Я начал во имя твое, архангельская, дикая, лесная Коза, особое ласковое хозяйство: завел папку в 1/4 листа, куда помещаю и твои письма, и наброски свои, и мельчайшие, в куриный носок, повести, из твоего «быта», если хочешь, поэмы. Любую из этих вещиц я бы мог напечатать, но этого не будет без совета с тобой. Видишь ли, я разумный хозяин, недаром же мне в субботу будет 100 лет, я не хочу в этом хозяйстве затрачивать «основной капитал» и потому у меня правило: лучше отказаться от процентов, чем волновать самый источник их, лесную Козу. Мне очень понравилось, что ты от моего хозяйства пришла в «дикий восторг», это значит — я отличный хозяин. Но я тоже доволен, что письмо твое нерастрепанное и ты по-своему тоже хозяйствуешь. Непременно! И то «важное», о чем ты хочешь спросить меня или сказать сама, тоже пусть будет в меру и счет. Не по тем причинам я это говорю, что может письмо твое попасть в другие руки (это нет), а что очень об этом трудно сказать в письме. Но возможно, это мне трудно, ведь я литератор, меня так увлекают воображение, слова! а у тебя это выйдет легко и свободно. Ты мне очень, очень много уже рассказала о себе, но есть моменты в твоей жизни, совершенно мне непонятные, и я умру, но не спрошу тебя об этом в письме.

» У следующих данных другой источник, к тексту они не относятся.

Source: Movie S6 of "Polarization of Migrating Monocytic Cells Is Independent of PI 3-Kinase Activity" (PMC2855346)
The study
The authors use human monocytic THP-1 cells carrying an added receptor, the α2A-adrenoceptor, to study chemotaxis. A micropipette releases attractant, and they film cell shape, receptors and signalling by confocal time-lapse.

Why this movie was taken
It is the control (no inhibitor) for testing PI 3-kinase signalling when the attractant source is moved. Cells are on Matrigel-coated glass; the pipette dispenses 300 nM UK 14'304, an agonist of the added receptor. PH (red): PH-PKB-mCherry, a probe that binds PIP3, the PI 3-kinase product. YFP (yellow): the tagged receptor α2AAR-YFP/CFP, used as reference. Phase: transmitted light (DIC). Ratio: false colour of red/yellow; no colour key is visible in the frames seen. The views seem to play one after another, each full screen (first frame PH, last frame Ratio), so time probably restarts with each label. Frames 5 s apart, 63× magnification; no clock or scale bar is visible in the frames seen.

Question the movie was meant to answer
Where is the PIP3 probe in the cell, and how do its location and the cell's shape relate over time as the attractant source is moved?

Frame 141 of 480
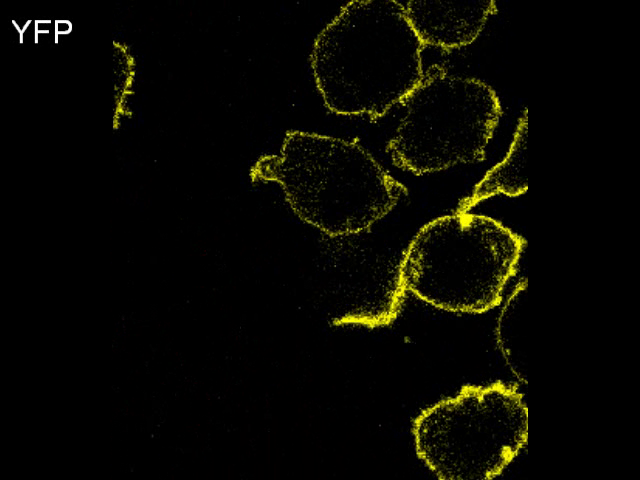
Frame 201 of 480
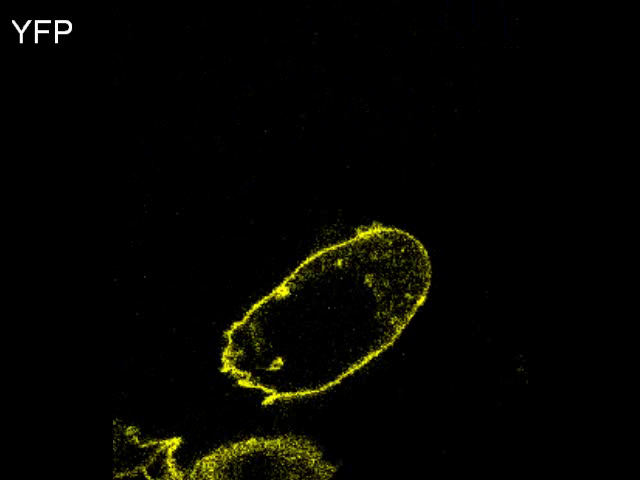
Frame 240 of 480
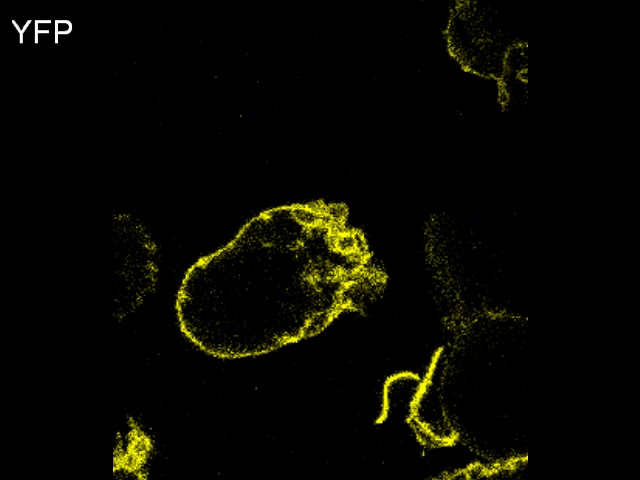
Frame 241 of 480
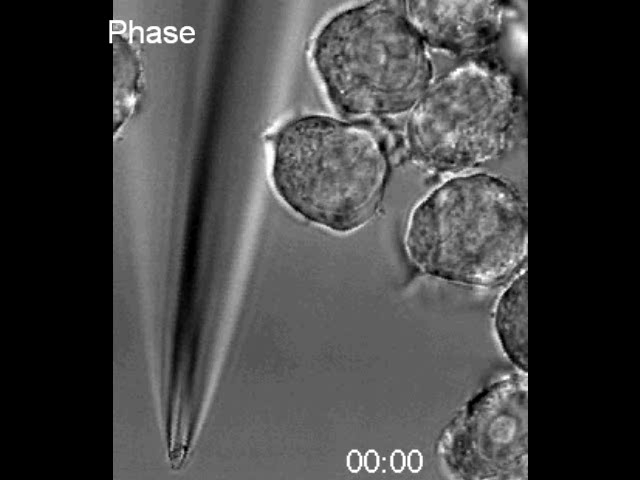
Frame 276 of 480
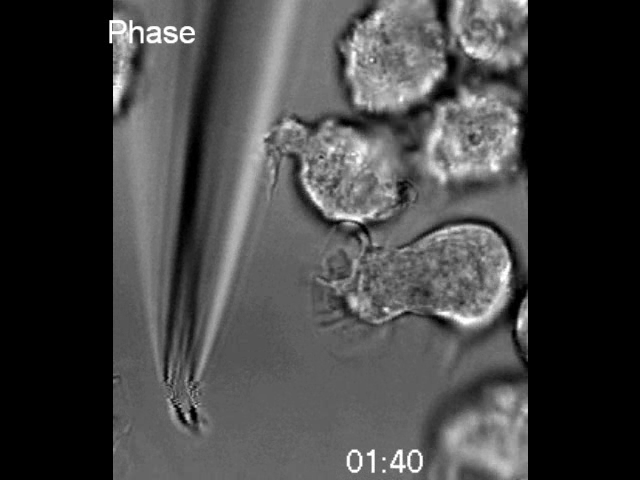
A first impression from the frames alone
The cell reverses direction without obviously turning its internal axis. Seen: in frames 192-206 grainy receptor signal and puncta fill the rear half, while a large zone toward the old front is nearly free of them. In frames 233-240 internal receptor structures lie at the new front and the empty zone lies behind. Transmitted light (frames 314-323) shows an internal boundary dividing the cell. The central cell instead has granules toward its protrusion and a clear, nucleus-like area behind (frames 247-261). Inference: if the empty zone is the nucleus, the lower cell goes from nucleus-forward to nucleus-behind simply by exchanging front and rear. Organelle or membrane stores near the old rear might favour a front forming there. No nuclear or centrosome marker is present.

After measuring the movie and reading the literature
Cell reverses, but its nucleus-like zone stays put
In one crawling monocytic cell whose attractant pipette was moved to its other side, a new front formed at the old tail while a nucleus-like zone inside barely moved, so that zone went from nearer the front to nearer the rear; the only other reversing cell that could be followed, which was drug-treated, ended the opposite way round.

No marker for nucleus, centrosome or endosomes exists in these movies, and no labelled U-turning cell was found, so cause cannot be tested. The one cross-check available, a second reversing cell, went against the first reader's mechanism.

What is seen, in 1 of 1 trackable cell of S6: by the time it reaches the pipette, the cell has a rounded tail full of grainy receptor signal and a large receptor-free zone nearer its front. The pipette leaves view at 3:45 and is at the other side by 4:00. A ruffle on the flank of the old tail is clear by 4:00-4:05 and spreads over it. A faint cloud there at 3:45-3:50 may precede the new placement, so I do not claim that the new gradient chose the site.

The interior hardly turned. From frame 201 to 219 the zone moved about 14 px in a cell over 200 px long, the gap to the old front fell from 50 to 17 px, and the larger cytoplasmic pool on the old-tail side became the new front. The centre-to-zone line turned about 28 degrees, mostly after the front existed. Afterwards (224-238) the zone moved about 30 px along with the cell; drift was not corrected. The forward bias was recent: at 165-172 the zone was central, and its area grew from about 6,000 to over 8,000 px by 194.

The zone is probably the nucleus (inference, about 80%): it lacks receptor, contains PH probe at near-cytoplasmic level at 198-208, and a transmitted-light boundary lies at its edge. The changing area and later fall in PH signal are cautions.

The idea that tail membrane stores favour a front there is not supported. S6 fits, but there store and pipette share a side. In S7 (wortmannin, touching neighbours) the patch was at roughly 60-90 degrees, the front formed near 180, and the patch ended at the rear with the empty zone forward; angles are noisy and the forward zone is measured in two frames. In S3, one of two cells protrudes beside its patch.

The source reports the flip and shows this cell at three times in Fig. 8A, without discussing the interior. Known work already says that the microtubule organizing centre follows the turning front, and that the nucleus stays while the centrosome swaps sides in Dictyostelium. What remains is a single THP-1 example, one for and one against: a new case of a known kind. Nuclear and centrosomal labels during repeated relocations would settle it.

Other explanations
1. U-turn or whole-cell rotation: excluded in the S6 cell (28 degrees, not 180). About 3%.
2. Nucleus actively moved front to rear: up to frame 219 it moved 14 px while the SW gap fell from 50 to 17 px, so outline change dominates. Later movement (about 30 px) is with the cell and toward the new front, not rearward. About 7%.
3. Focus or plane change: focus changes when the field is moved, and area changes outside 194-231 may reflect it. It could alter gaps; about 5-8% as main cause.
4. Zone is not the nucleus (vacuole or organelle-poor cytoplasm): PH probe inside argues against an empty vacuole; about 20%.
5. Receptor store dictates the new front: S6 for (but the store also faced the moved pipette, so confounded), S7 against (but wortmannin-treated and touching neighbours). About 10%.
6. Front starts where the cell was already prepared, before the new gradient: the faint cloud at frame 201 leaves this open. Not tested; about 20% for the first ruffle.
7. Organelle position decides reversal versus U-turn: not testable here.

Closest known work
Nearest: PMC2855346 (source, opened): the same cell and the same reversal; it does not describe the interior. 
PMC9179490 (opened passages): Dictyostelium around pillars; during reorientation the nucleus stays relatively unchanged while the centrosome changes side. Same kinematic idea with markers; different organism and setting.
PMC7900162 (opened passages): review saying the MTOC follows the turning front instead of guiding it (citing Ueda 1997 and Xu 2005, not opened). Same message about causality; turning, not flips.
PMC4197085 (opened passages): MTOC shifts continuously between front and back of the nucleus in leukocytes in vivo.
PMC8595366 (opened passages): HL-60 rear-to-front reversals limited by rear myosin II; passages returned contain nothing on nuclear position.
PMC12307229 (search abstract only): nucleus behind centrosome in dense environments.
Left as new: only the tracked passage, in one THP-1 cell, from nucleus-like zone nearer the front to nearer the rear during a polarity flip.

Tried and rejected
First segmentation merged neighbouring cells before frame 198 and gave false centroids; replaced by seeded tracking. In S7, frames 216, 230 and 237 leaked and were dropped; patch angles at 199-206 (-163, -113, -107 degrees) and at 223 (146 degrees, zone at -10) disagree with the trend stated above; the latter frame contains bright lamella in the outline. S7's zone is offset clearly toward the new front in only 2 measured frames (233, 240; 13-14 px). S5 could not be scored. S4's right-hand cell has a patch that shifts from the left side toward the top as protrusions form above and to the right; not measured. Drift correction, a marker test and a U-turn comparison were not done.

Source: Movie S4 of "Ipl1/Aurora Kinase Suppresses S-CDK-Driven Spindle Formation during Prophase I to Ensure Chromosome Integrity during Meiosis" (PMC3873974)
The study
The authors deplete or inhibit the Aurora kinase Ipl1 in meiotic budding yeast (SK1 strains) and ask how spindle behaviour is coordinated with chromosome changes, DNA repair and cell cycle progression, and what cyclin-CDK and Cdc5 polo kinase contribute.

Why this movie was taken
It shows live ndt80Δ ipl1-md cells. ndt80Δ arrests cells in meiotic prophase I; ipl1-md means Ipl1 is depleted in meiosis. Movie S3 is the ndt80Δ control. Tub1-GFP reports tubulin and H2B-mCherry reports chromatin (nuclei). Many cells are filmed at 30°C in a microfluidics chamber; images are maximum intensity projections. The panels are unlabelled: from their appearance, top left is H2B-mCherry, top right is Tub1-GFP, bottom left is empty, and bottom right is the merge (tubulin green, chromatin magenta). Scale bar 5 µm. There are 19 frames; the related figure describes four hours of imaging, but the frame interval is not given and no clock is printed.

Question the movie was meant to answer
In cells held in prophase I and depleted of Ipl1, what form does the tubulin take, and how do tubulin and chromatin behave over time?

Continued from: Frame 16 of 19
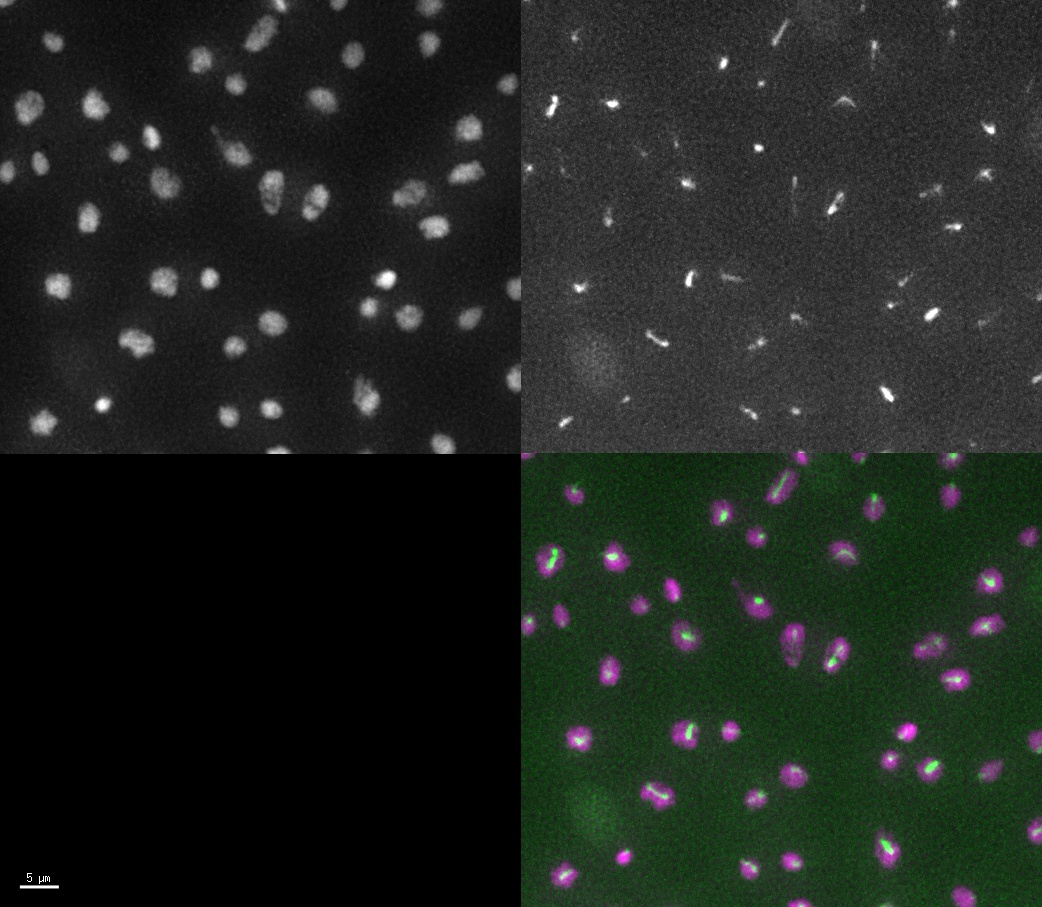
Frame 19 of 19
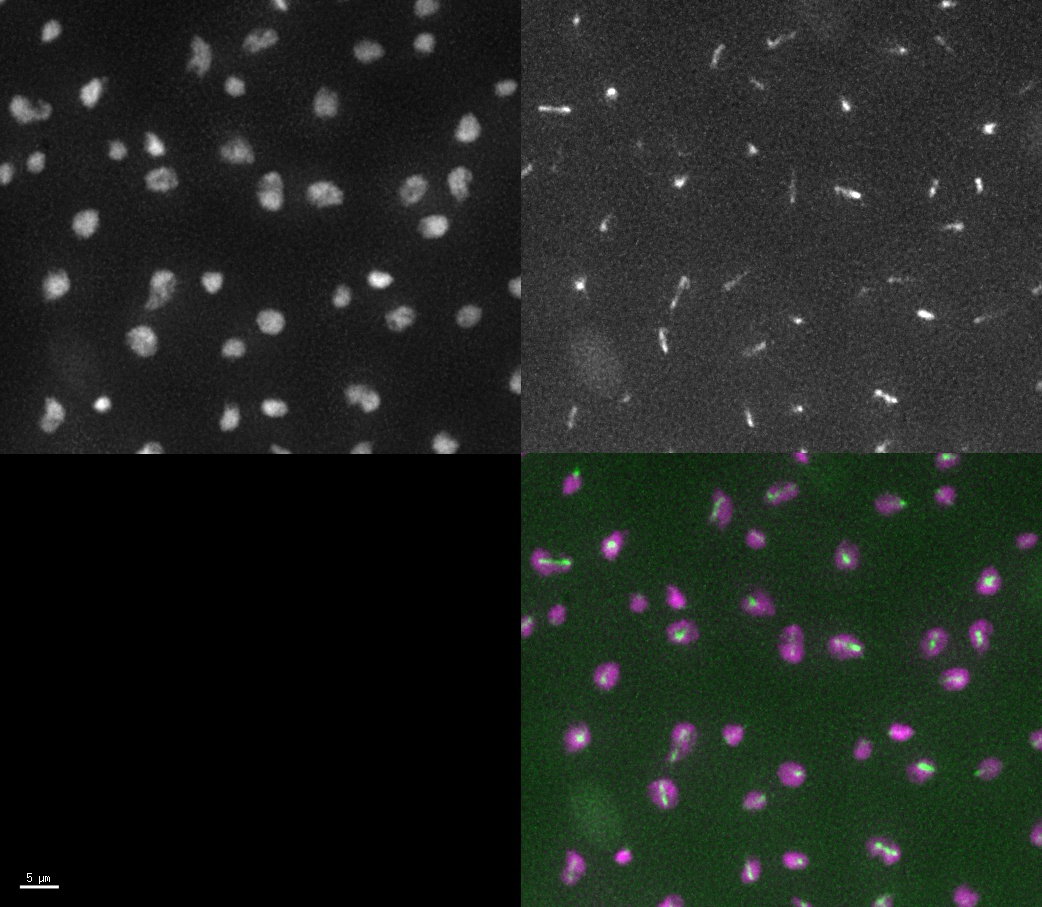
The spindles are still cycling at the end of the movie, and the newest one is still growing. The cell that had just opened its single focus lengthens its bar steadily to just over 4 µm, and its chromatin becomes bilobed but stays connected. A second cell that had kept a single focus also showed a short bar for part of this interval, so poles are probably still separating for the first time in some cells.

Extension can be much faster in older spindles. One cell's short, bright Tub1-GFP bar becomes a roughly 4 µm array in the last frame interval, drawing the chromatin into a taper along it; the array looks forked at one end, which could be a cytoplasmic microtubule or an extra pole. Another shortens to a focus, then springs back to about 3.5 µm, although brief end-on tilt could mimic that collapse.

The coupling is loose: one spindle of about 3 µm swings to a new orientation while its lobed nucleus rounds up, so spindle length alone does not set nuclear shape. The single-focus nucleus retracts its tail, so that deformation was also reversible.

No spindle completes anaphase and no chromatin mass divides. In the ndt80Δ control movie, tubulin stays as single foci throughout, so Ipl1 is needed to restrain pole separation in prophase I, in line with other work (PMC5487077, PMC5733479). Sustained elongation and segregation probably need Ndt80-dependent functions.

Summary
Spindle pole bodies sit in an intact nuclear envelope. Normally, duplicated poles stay together in prophase I until Ndt80-dependent genes drive exit. In these ndt80Δ, Ipl1-depleted cells, many poles had apparently separated by frame 1: about a dozen nuclei carried Tub1-GFP bars of roughly 2–4 µm, while others kept single foci. By frame 4, one spindle neared 6 µm and drew its chromatin into a taper; by frame 5 it had shortened and the nucleus had rounded. Other spindles lengthened, bent, rotated, collapsed and re-extended out of step with one another, so the number of long arrays fluctuated without a lasting trend. One spindle stayed collapsed in frames 10–14, then sprang to about 4 µm in one interval. One cell held a single focus until about frame 14, then built a bar that lengthened to just over 4 µm by frame 19, so pole separation was still starting late. Sliding of overlapping microtubules probably pushes the poles apart, and failing overlaps probably let them return. H2B-mCherry masses became tapered or bilobed and often recovered, but none divided. One cell apparently died: its chromatin condensed by frame 3, its tubulin was diffuse by frame 4 and its H2B-mCherry was gone by frame 7. No frame interval is given; if the movie spans the described four hours, this behaviour continued throughout.

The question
Many Ipl1-depleted cells form short bipolar spindles, usually 2–4 µm, rather than keeping only a single tubulin focus. These spindles are dynamic: they extend, collapse and re-form, while chromatin stretches and rounds without segregating. Frame 1 shows the forms; frames 4–5 show reversible extension; frames 7–13 show long bars becoming compact; frames 14–19 show re-extension and a new spindle opening from a focus. In the ndt80Δ control, Movie S3, tubulin stays as single foci: none of about 37 arrays per sampled frame exceeds 2.5 µm, whereas 3–9 of 21–24 large nuclei do so in each frame here. The comparison supports a need for Ipl1 in restraining pole separation, which other work also reports (PMC5487077, PMC5733479). Individual cycles are less certain, because projection can make a tilted spindle look collapsed and poles are not marked.

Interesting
First, some collapsing arrays bunch tubulin toward one end before becoming a focus (frame 9). One pole may lose its overlap or grip first. A few arrays also look forked (frames 17 and 19); poles can reduplicate in ipl1 ndt80Δ cells (PMC5487077), but cytoplasmic microtubules could look the same. Confidence is low to moderate, given tilt; fast three-dimensional imaging of Spc42 with Tub1, with and without kinesin-5 inhibition, would test both.

Second, chromatin follows the spindle, but imperfectly. When a spindle is long and its nucleus elongated, their axes almost always agree (within 30° in 98% of cases), and within cells the nucleus tends to elongate as the spindle does (rank correlation about 0.6, part of which tilt could produce). Yet control nuclei without spindles are also lobed and irregular, so lobes alone do not show spindle force. Elongation could come from poles pushing the envelope or from kinetochores still attached to microtubules. I am confident of the alignment, not the cause. Imaging Mtw1 or Ndc80 with an envelope marker, then disrupting kinetochores, would separate these.

Third, a nucleus with a single tubulin focus curled and then extended and retracted a chromatin tail (frames 15–17), and control nuclei make similar protrusions. This suggests a spindle-independent force, probably actin acting through telomeres, as in PMC8656277. Confidence is moderate; latrunculin treatment or ndj1Δ or csm4Δ should abolish it.

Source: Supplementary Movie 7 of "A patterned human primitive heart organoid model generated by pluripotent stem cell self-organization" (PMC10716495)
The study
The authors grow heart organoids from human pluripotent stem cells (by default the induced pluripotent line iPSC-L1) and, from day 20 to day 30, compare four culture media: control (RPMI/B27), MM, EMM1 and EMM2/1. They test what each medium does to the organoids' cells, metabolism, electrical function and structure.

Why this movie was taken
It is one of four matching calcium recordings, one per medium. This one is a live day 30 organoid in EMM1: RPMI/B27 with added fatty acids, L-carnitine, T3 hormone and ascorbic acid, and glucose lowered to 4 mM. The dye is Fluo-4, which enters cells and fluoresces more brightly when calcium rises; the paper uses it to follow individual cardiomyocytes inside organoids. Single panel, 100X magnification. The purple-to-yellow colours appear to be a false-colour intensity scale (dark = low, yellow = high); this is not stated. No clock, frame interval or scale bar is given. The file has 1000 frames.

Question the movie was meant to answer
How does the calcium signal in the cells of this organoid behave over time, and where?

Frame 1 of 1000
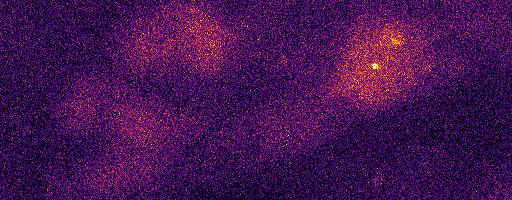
The system is a living day 30 human heart organoid, in which cardiomyocytes should set their beat through calcium. In heart muscle generally, an action potential opens L-type channels, the entering calcium triggers ryanodine receptors to release much more from the sarcoplasmic reticulum, and the myofilaments contract. SERCA and the sodium-calcium exchanger then clear the cytosol so the cell relaxes, and gap junctions pass the excitation to neighbours. Fluo-4 reports the cytosolic calcium in this cycle. EMM1 pushes the cells toward fatty acid use and supplies T3, which in other work promotes maturation of calcium handling, so the recording tests how regular, fast and shared the transients are.

At this moment most cells hold a low signal, which fits the resting phase between beats, although one frame cannot separate rest from a weak or decaying transient. A few broad, soft-edged patches, probably single cells or small clusters partly out of focus, stand just above the background. One cell is clearly brighter and contains two small intense spots, perhaps dye trapped in organelles or a calcium-rich store. Its brightness could mean higher calcium, but uneven dye loading or depth would look the same; only change over time will tell.

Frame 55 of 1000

Напротив, у тебя выходит как-то удивительно просто, вот хотя бы о тех глупостях, которые писал я, мог бы наделать, питаясь в Питере неделю вином. Ты пишешь: «ломаю голову, чтобы догадаться, какие это глупости». И признаюсь, я сам теперь ломаю голову, чтобы представить себе возможные глупости. Многое, правда, кажется только, а на самом деле и нет ничего.
<Следующий абзац зачеркнут> И вот это «ничего» и есть то, что я хотел сказать тебе, когда писал о своем художестве: не то, что, как подумала ты, будто у тебя нет способности понять его, а что это далеко от интимной жизни, это для всех. Вот я думаю, ты теперь и довольна.